>>>

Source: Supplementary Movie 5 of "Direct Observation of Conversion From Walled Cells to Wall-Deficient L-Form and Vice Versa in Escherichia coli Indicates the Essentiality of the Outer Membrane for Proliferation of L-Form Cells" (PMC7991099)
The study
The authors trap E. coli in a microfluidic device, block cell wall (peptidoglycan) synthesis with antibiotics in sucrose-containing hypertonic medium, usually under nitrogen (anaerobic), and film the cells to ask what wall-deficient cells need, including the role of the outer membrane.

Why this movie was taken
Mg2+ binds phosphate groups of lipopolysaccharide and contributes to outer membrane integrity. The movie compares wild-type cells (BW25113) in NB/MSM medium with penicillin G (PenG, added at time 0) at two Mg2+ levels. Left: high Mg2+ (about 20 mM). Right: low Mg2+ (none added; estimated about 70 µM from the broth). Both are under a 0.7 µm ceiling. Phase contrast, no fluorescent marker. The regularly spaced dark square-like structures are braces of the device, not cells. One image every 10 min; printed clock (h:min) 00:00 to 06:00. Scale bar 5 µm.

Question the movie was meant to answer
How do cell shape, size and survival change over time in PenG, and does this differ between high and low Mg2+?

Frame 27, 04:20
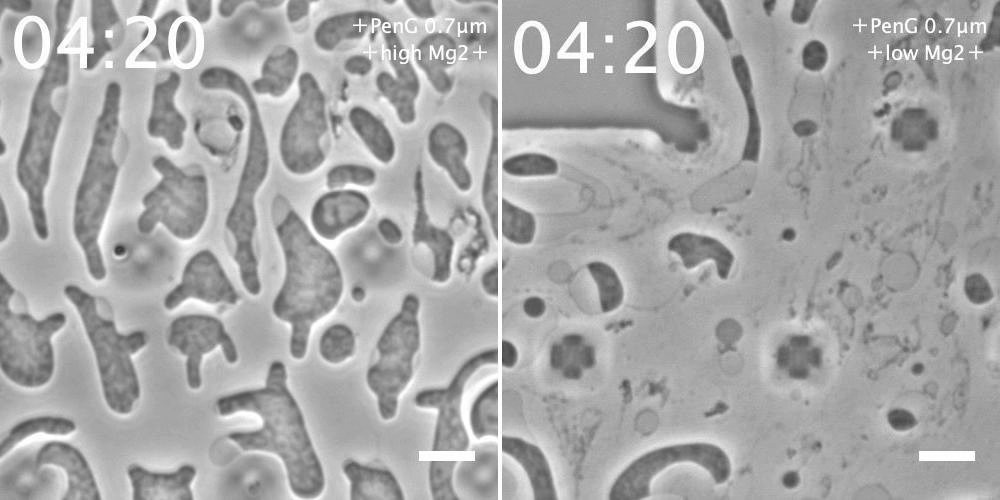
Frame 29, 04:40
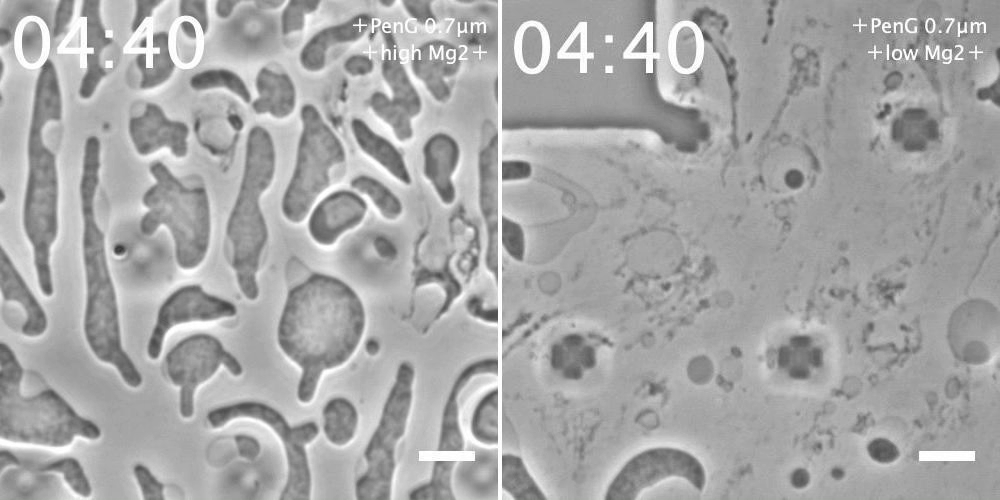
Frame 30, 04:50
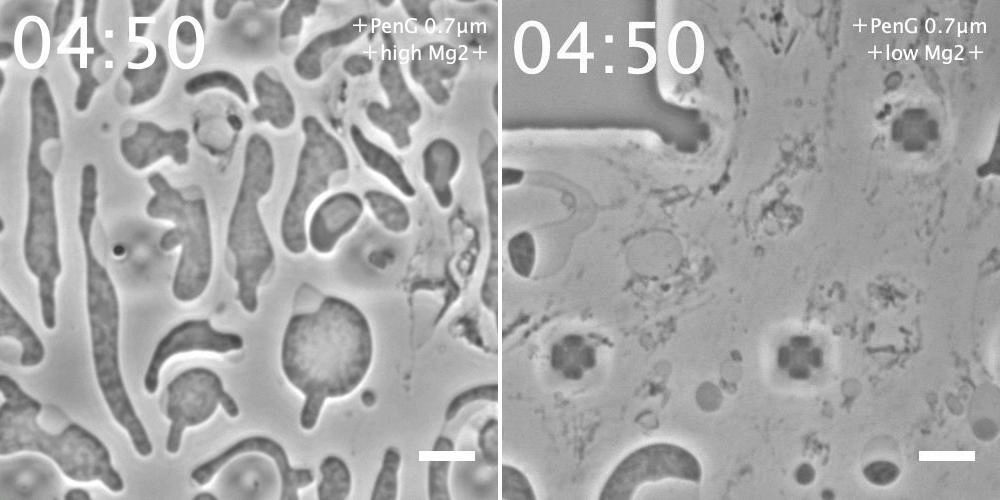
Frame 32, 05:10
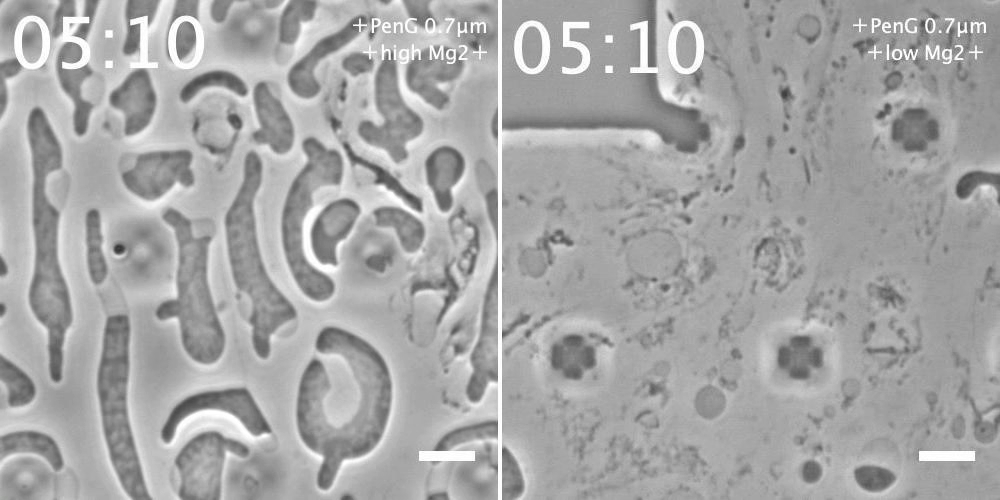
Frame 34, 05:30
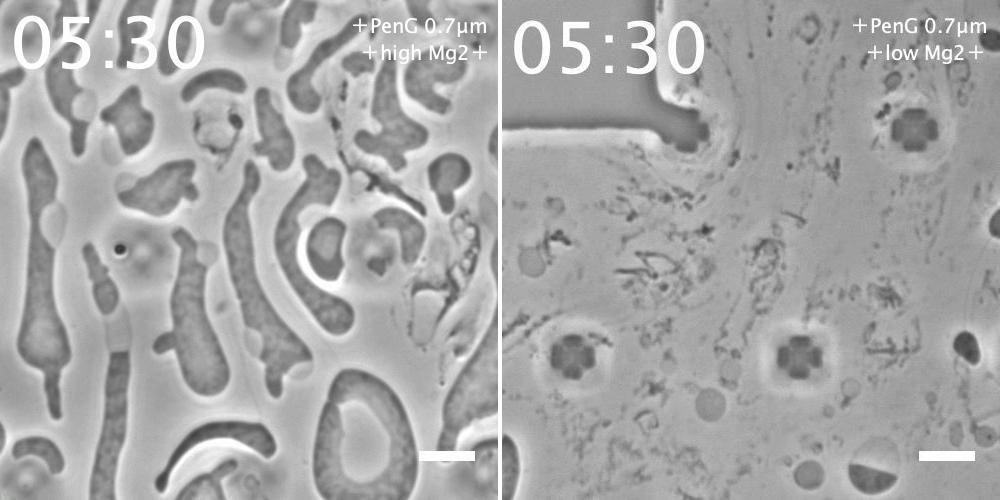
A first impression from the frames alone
A clear periplasm-like cap sinks inward and becomes an almost closed internal cavity. Frames: the protruding clear cap of frames 28-30 is replaced by an inward pocket. The cytoplasm forms a C at frame 32, its lips touch by frame 33, and the cavity enlarges through frame 34 with a seam left at the mouth. Inference: excess inner membrane buckles inward while the outer membrane resists further bulging, giving a possible route from periplasm to vacuole. The old wall leg stays opposite the opening throughout. Closure is not shown because the seam persists as the cell leaves.

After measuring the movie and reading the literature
Clear pocket hollows out a wall-less bacterium
In five wall-less E. coli squeezed under a low ceiling, a clear pocket at the cell edge extended inward until the cell body looked like a horseshoe or ring around a clear space, but in none of the five was the space shown to seal off as a vacuole.

Untested first: these movies have no membrane or periplasm marker and no depth, so what fills the cavity is inferred, and whether it seals and why it forms cannot be tested here.

Penicillin-treated E. coli loses its wall but keeps two membranes. One large flattened cell in high Mg2+ shows a clear cap at its edge (frames 28-30). At frame 31 the cap is still outside and continuous with an inward pocket; at frame 32 the cytoplasm is a C; by frame 33 its lips meet, and a seam remains as the cell leaves. The observation is real.

Measurements in this cell refine it. The cavity grows 3.0, 17.1, 21.2, 26.3 µm2 over frames 31-34, against a cap of 3-5 µm2, so the cap did not simply sink. The outline continues to expand (67.0 to 86.8 µm2, frames 31-33) while projected cytoplasm stays at 63-66 µm2. That fits poorly with an outer membrane that generally resists bulging. Brightness across the mouth falls from 214 to 120 between frames 32 and 34: no gap is resolved, but fusion is not shown.

Four more independent cells form horseshoes or rings, in 2 of 5 other movies. Video 1's anaerobic 0.7 µm panel is the same recording and is not counted. Sampled frames of Videos 4, 6 and 12 show only wide-mouthed pockets and crescents. Sealing is shown in 0 of 5 cells.

Is the space periplasm? Probably (75%). A line-bounded space at the mouth is clear in 3 of 5 cells. Two cells were followed to lysis: in one, cap and cavity persist as one bounded body; in the other the ring bursts and only a smaller bounded body remains. Grey level does not discriminate, and neither does rim brightness: I first read the main cell's modest rim (193-207) as evidence, but rims in the repeats reach 183-255. In one repeat the pocket begins where a neighbour's bleb touches.

In 1 of 5 cells a central oval appears separate from the edge pocket and joins it ten minutes later, suggesting a two-origin route; another cell shows a plain tunnel. I give it 15%.

The source paper describes and plots enlarged periplasm, but its time points stop before this event, and Fig 1B shows one repeat cell without comment. Work cited in PMC7264237 had inferred that E. coli giant-protoplast vacuoles arise from plasma membrane by endocytosis, with an early connection. What is left as new is a filmed candidate intermediate in five selected cells.

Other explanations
(1) External medium enclosed by a curled cell, about 15%. For: grey like medium, lips touch, bright rims in repeats. Against: starts as a line-bounded cap (main cell), and 1 of 2 lysing cells leaves a bounded body.
(2) A true vacuole pinched off the periplasm, about 10% as the end state. For: no gap resolved from frame 34. Against: seam and notch persist; 0 of 5 cells shown to pinch off; a sub-resolution slit is possible.
(3) A central lumen forms first and the edge pocket then joins it, about 15%. For: 1 of 5 cells, Video 1 aerobic 0.7 µm, where at 06:10 a rimmed central oval is separated from the pocket by a darker band (profile 194, dip 124, then 198) and at 06:20 they are continuous; main cavity jumps from 3 to 17 µm2 between frames. Against: the 1.1 µm cell shows a tunnel without a separate oval; 10-min frames; the link may lie out of plane.
(4) Phase-contrast shade-off: under 3% for the cavity (sharp edge, notch, C shape), likely for part of the pale centre before it.
(5) Focus or display change: unlikely, neighbours in the same frames do not change.

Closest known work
Nearest opened: PMC7264237 (passages). It cites work on giant E. coli protoplasts whose vacuole membrane has plasma-membrane but not outer-membrane proteins and is everted, from which origin by endocytosis of the plasma membrane, with an early connection, was inferred; it also reports a large periplasmic space in Lelliottia amnigena because the outer membrane expands faster. Same: Gram-negative wall-less cells, inner-membrane-derived inner space, early connection. What is left as new: only the filmed horseshoe/ring intermediate in 5 flattened E. coli cells, with area accounting in one; sealing is not shown.
PMC7582836 (opened, passages): review repeating the everted-membrane inference.
PMC7991099 (opened): source.
Abstracts only: PMC9500057 (actinomycete L-forms engulf external material by invagination; Gram-positive), PMC5123018 and PMC3368840 (Listeria L-form internal vesicles, reproductive); PMC6642908 (Deinococcus spheroplast sizes).

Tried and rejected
Grey level as proof of periplasm: rejected. Rim/halo brightness as proof: rejected after measuring the repeats, whose rims reach 183-255. Automatic survey of enclosed clear spaces: crashed on frame 32; frame 28 values (163-246) mix cells and medium unlabelled and are not used. Fixed-threshold cavity areas (frame 31) leaked into pale cytoplasm; replaced in a check. A check crashed part way; its frame 31 outline is not used. Video 1 to follow the same cell longer: same crop. Video 1 anaerobic 0.7 µm as a replicate: rejected, same recording. No high/low Mg2+ comparison was made for this event.

<<<

# About this exercise
Reproduce exactly the lines that run from the start of the records to the line with "Why this movie was taken", both included.

# Expected output
Source: Supplementary Movie 5 of "Direct Observation of Conversion From Walled Cells to Wall-Deficient L-Form and Vice Versa in Escherichia coli Indicates the Essentiality of the Outer Membrane for Proliferation of L-Form Cells" (PMC7991099)
The study
The authors trap E. coli in a microfluidic device, block cell wall (peptidoglycan) synthesis with antibiotics in sucrose-containing hypertonic medium, usually under nitrogen (anaerobic), and film the cells to ask what wall-deficient cells need, including the role of the outer membrane.

Why this movie was taken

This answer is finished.